Рассвет ещё только наметился, высветлив восточный край неба, а Северга с вещевым мешком за плечом уже садилась в седло. Она не стала будить сладко спавших внучек, только тихонько поцеловала обеих и бесшумно выскользнула из комнаты: как известно, долгие проводы – лишние слёзы. Проводить её в этот ранний час вышли только Рамут с Бенедой. С костоправкой Северга обменялась крепким рукопожатием. Приобняв её и похлопав по лопатке, Бенеда ничего не сказала, лишь заглянула ей в глаза глубоким взором, стоившим тысячи слов. Это молчаливое, как величественный горный покой, прощание остро хлестнуло Рамут по сердцу, будто лопнувшая струна.
Жизнь продолжалась. Рамут закончила свои «Некоторые заблуждения», но чтобы защитить эту работу во врачебных кругах и добиться её выхода в печать, ей пришлось потратить немало времени и нервов.

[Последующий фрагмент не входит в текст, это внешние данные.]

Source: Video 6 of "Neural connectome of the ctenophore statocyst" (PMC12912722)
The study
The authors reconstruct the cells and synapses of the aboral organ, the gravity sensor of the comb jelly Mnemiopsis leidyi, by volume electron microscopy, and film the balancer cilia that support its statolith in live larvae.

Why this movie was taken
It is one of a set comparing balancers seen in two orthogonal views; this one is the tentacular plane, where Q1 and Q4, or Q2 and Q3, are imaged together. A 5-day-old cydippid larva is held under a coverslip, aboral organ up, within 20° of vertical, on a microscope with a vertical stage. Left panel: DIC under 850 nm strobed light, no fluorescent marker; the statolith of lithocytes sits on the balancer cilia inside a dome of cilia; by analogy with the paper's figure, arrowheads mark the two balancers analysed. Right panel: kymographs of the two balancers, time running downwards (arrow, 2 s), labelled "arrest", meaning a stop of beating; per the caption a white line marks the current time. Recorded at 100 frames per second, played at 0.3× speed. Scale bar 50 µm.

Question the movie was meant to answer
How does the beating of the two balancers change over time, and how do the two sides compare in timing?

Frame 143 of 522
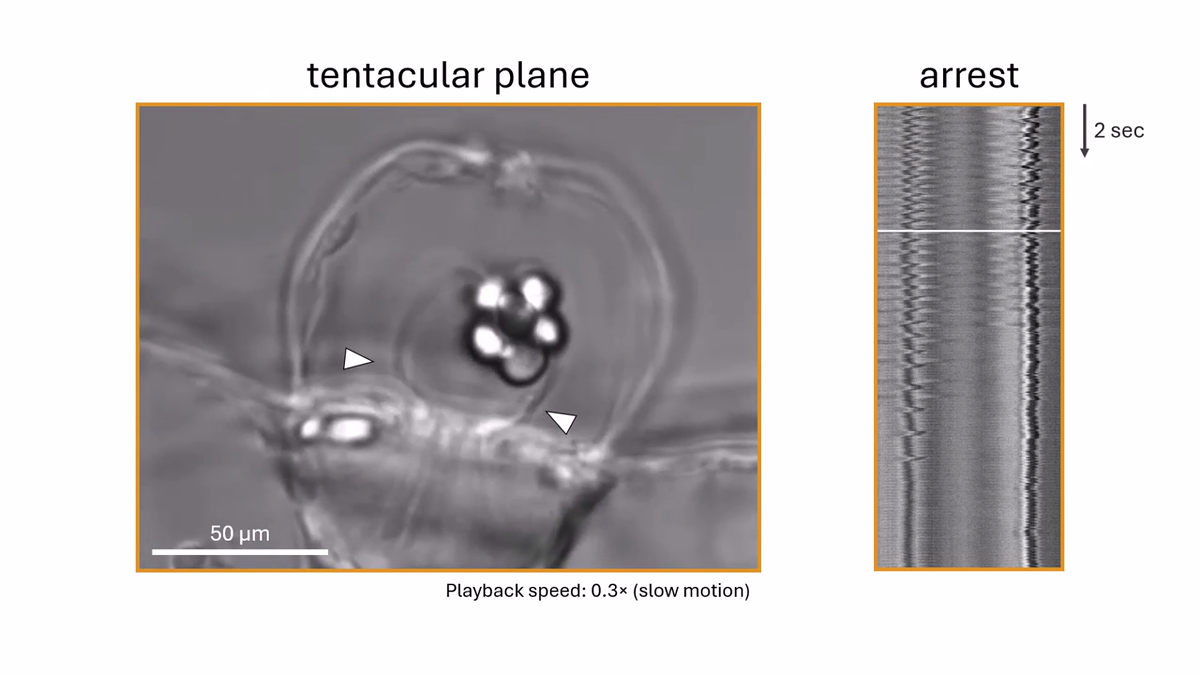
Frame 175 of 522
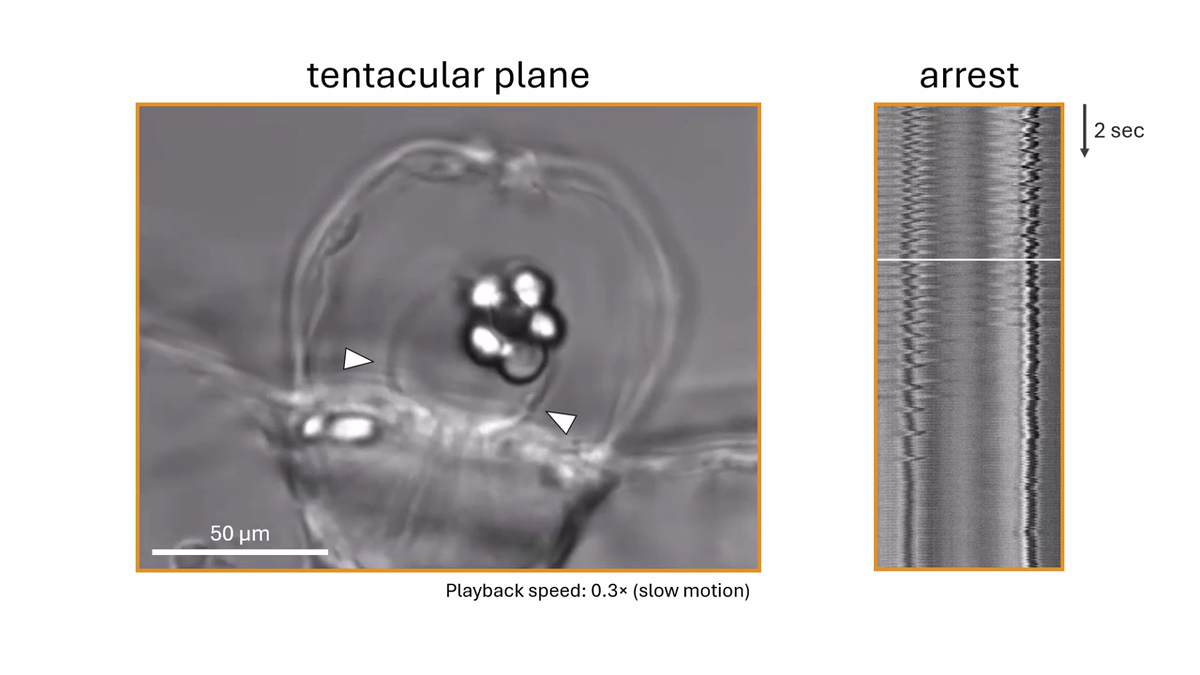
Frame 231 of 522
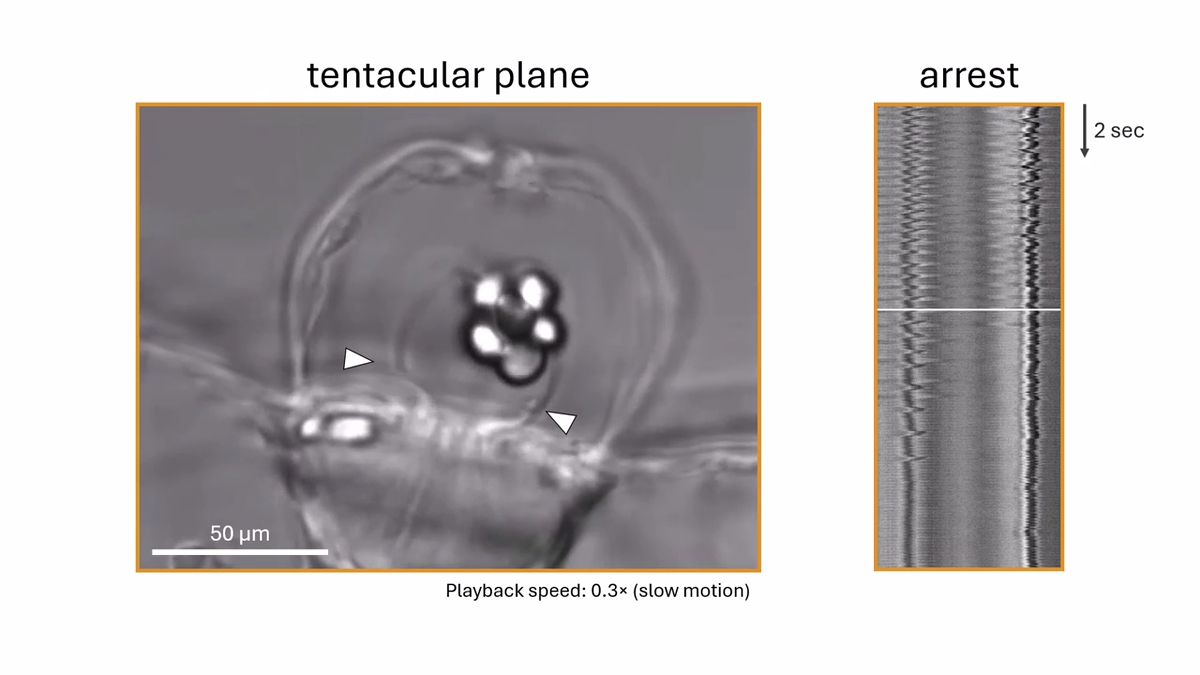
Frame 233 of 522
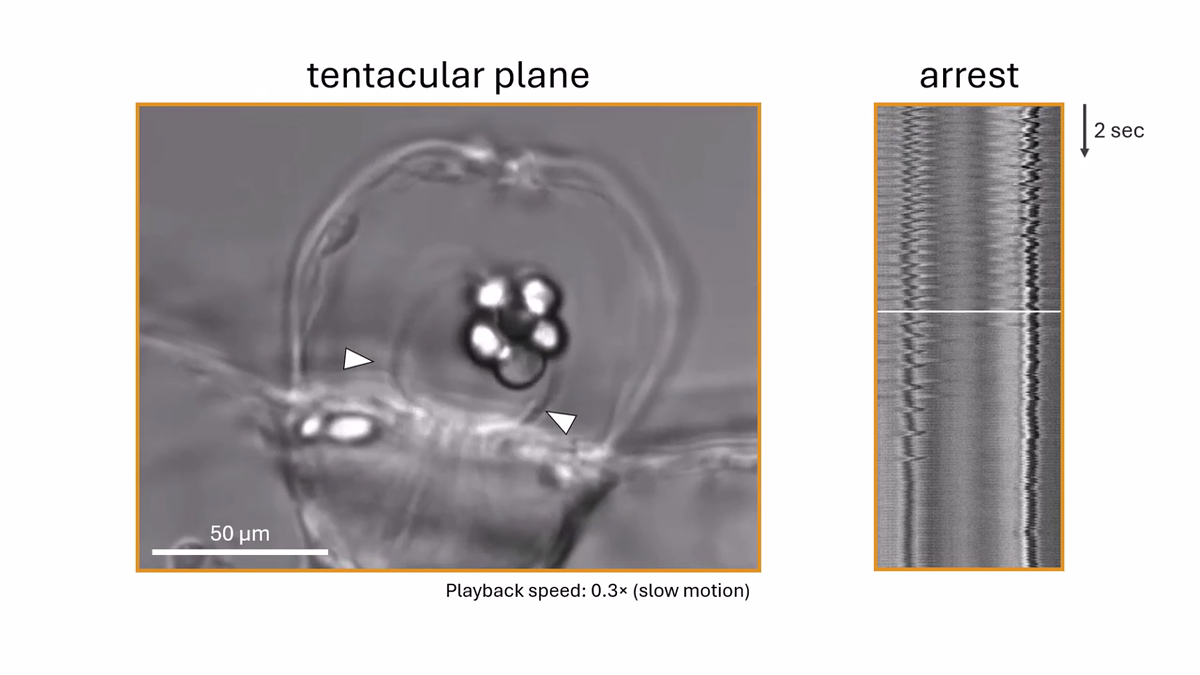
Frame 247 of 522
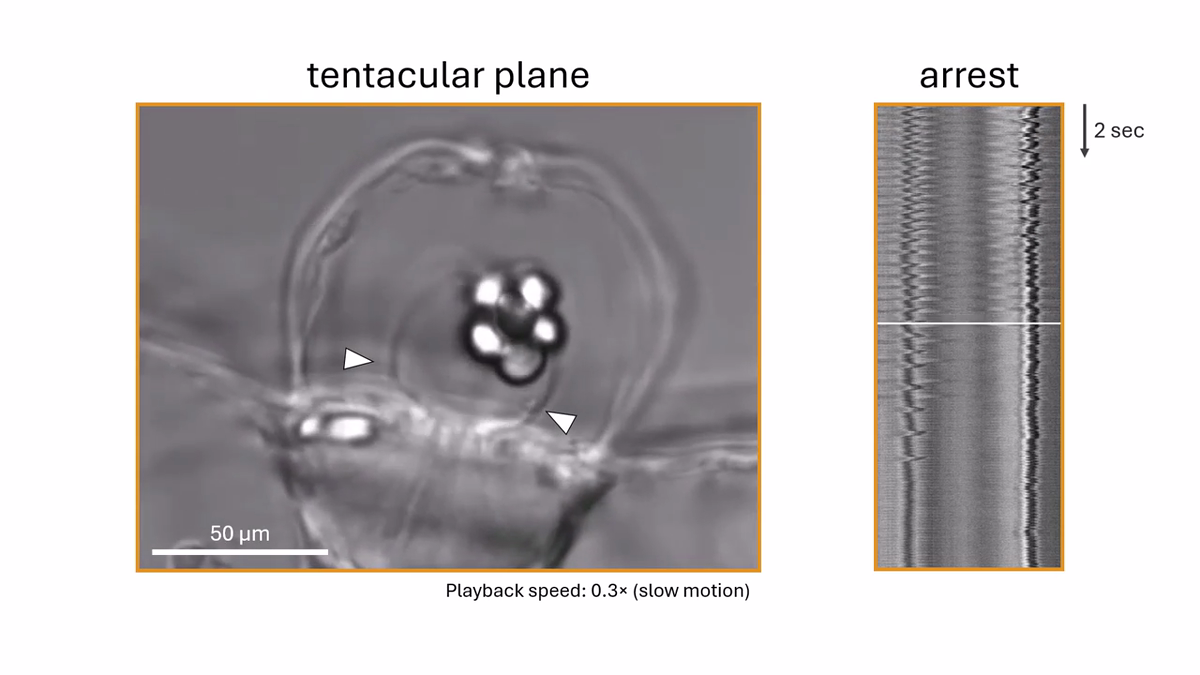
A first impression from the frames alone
One balancer stops about 250 frames before the other, in the same organ. Seen: the loaded balancer makes its last large stroke near frame 149, with only one reduced attempt after it. The freer balancer keeps making full strokes until about frame 399. Inference: a single simultaneous stop signal does not explain this unless the two sides differ greatly in sensitivity. Known from the paper: one nerve-net neuron spans all quadrants and smaller ones pair Q1–Q2 and Q3–Q4, so this plane pairs balancers that share only the large neuron. Unequal loading could also explain the gap.

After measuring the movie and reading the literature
Two balancers stop 2.5 seconds apart
In the one arrest filmed here, the two marked tufts of cilia in a comb jelly's gravity organ stop beating about 2.5 seconds apart, a side-to-side delay that the source paper already reports; blurred sources behind them, perhaps the other two tufts, go quiet at intermediate times.

What cannot be tested comes first: no neuron was recorded or silenced, load was not measured, and only one tentacular arrest can be viewed. The cause of the lag is therefore inference throughout.

Comb jellies sense gravity with a statolith resting on four tufts of cilia, the balancers. This movie shows two of them, across the tentacular axis, as beating stops. The balancer nearer the statolith makes eight full strokes, the last at frame 147, then small twitches until about 225. The other makes thirty, slowing from about 10 Hz to one stroke every 28 frames, and stops after 397. The lag is 2.5 s at 100 frames per second, or 1.7-2.3 s if twitches count. Drift and repeated frames do not explain it. The printed "2 sec" arrow marks playback time, about 60 frames in 4 of 4 movies.

In the one sagittal arrest movie both sides stop within about 0.1 s. In the one tentacular re-beat movie the sides start 0.04 s apart if the first left-side movement is counted, but 0.47 s apart by the first clear left stroke.

The source paper reports this finding. It states a tentacular arrest offset of up to 2.16 s, plots it in Figure 4D and attributes it to separate small neurons for each side, drawn in Figure 5. The first reader's idea is thus the authors' own. Unequal load remains a serious rival: the early-stopping balancer lies by the statolith and beats at half the rate. So does a shared inhibition with unequal sensitivity, and Figure 3 shows unequal wiring, 14 and 15 synapses on one side, 2 and 3 on the other.

One lead is not in the passages I read. A blurred source on each side goes quiet at frames 247 and 326. Their spatial patterns recur in held-out early events, r = 0.89 and 0.90, and Figure 3B shows two balancers overlapping on each side in this view. If these are the rear balancers, all four stop in sequence, and mates sharing a small neuron stop 0.7-1.0 s apart, unlike the paper's synchronous pairs. Several results weaken this. Blind decomposition did not isolate the blurred sources, the left two are partly phase-locked early, and the sagittal movie and figure show pairs stopping together. I give it 30%.

Verdict: a real observation, already published by the authors, with a weak lead from one arrest in one larva.

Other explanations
1. Unequal load, about 30%. For: the statolith sits near the early-stopping balancer, which already beats at half the rate of the other; the paper itself says load may differ between planes. Against: larvae were selected within 0-20 degrees of vertical. Which balancer bears more load was not measured, so 'loaded' and 'freer' are the first reader's inference.
2. A common, gradually rising inhibition with different sensitivity per balancer, about 20%. For: left strokes slow from about 10-frame to 28-frame intervals before stopping; the four sources stop in order of beat rate. Against: one event; that order has a 1 in 24 chance at random and was noticed after the fact. The first reader conceded this alternative. Unequal wiring could supply the difference: Figure 3G-H shows 14 and 15 synapses from ANN_Q1Q2 but only 2 and 3 from ANN_Q3Q4 onto their balancers; the quadrants are not identified in the movie.
3. Drift, focus, repeated frames or display: below 3%.
4. For the blurred sources: another part of the same bundle, or a shadow, about 40%. For: left blurred and left focused are partly phase-locked in the first events (sliding R 0.72-0.77), and blind ICA did not cleanly isolate the blurred sources. Against: locking is lost later (R 0.11-0.22 in the last windows), rates differ on the right, and they end at different times.

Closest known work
Nearest: PMC12912722 (the source, opened): same plane, same movie set, same lag and same nerve-net reading. Left as new: only the timing of the two blurred sources.
PMC5531833 (opened, keyword passages): Platynereis larvae have neuron-driven coordinated ciliary arrests; crescent-cell cilia are the exception to synchrony. Similar principle, different animal, no statocyst and no per-quadrant lag in the passages read.
PMC10272528 (opened, keyword passages): nitric oxide donors arrest comb cilia in two other ctenophores; the passages returned do not concern balancers.
Tamm's studies of balancers, cited by the source for load and inclination, did not come up in the open searches and were not read.

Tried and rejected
Went against my reading: (1) blind ICA isolated the right focused train but mixed the left sources and missed the right blurred one; (2) the right-blurred projection is noisy and throws false peaks after frame 346, so its end at 247 rests on the raw patch and kymograph; (3) left blurred and left focused are locally phase-locked early, so the low overall R of 0.19 overstated independence; (4) the right and left blurred raw patches correlate at 0.25-0.60 at best lag, partly after the events have ended, so shared motion contaminates them; (5) right and left blurred phases after frame 150 give R = 0.49 with only 7 events, p about 0.18; (6) the paper's sagittal data and Video 4 contradict asynchronous pair-mates.
Also: a darkest-line tracker failed on the left balancer; Figure 4C stroke intervals do not match this movie, so it is probably another recording; rear balancers could not be tested in Video 4 because the statolith covers them; the first script failed on a missing module.

В столице работу отклонили, не помогли даже связи в Обществе врачей; тогда Рамут разослала краткие изложения во врачебные союзы других городов, ни на что особо не надеясь. Положительный ответ неожиданно пришёл из Берменавны: в тамошней школе Рамут ждали чуть ли не с распростёртыми объятиями. Когда она увидела подпись главы этой школы, сердце дрогнуло... Письмо-приглашение на защиту было выслано от имени Реттгирд.
Рамут прибыла в Берменавну поздним зимним вечером. Переночевав в гостинице, наутро она отправилась во врачебную школу. Реттгирд приняла её в роскошно обставленном кабинете; сверкнув ослепительной улыбкой, она встала ей навстречу из-за огромного и солидного, застеленного чёрным сукном письменного стола, крепко пожала руку и указала на кресло.
– Присаживайся, дорогая Рамут... Рада видеть тебя у нас несказанно! Вот уж не думала, не гадала, что мы с тобой снова свидимся!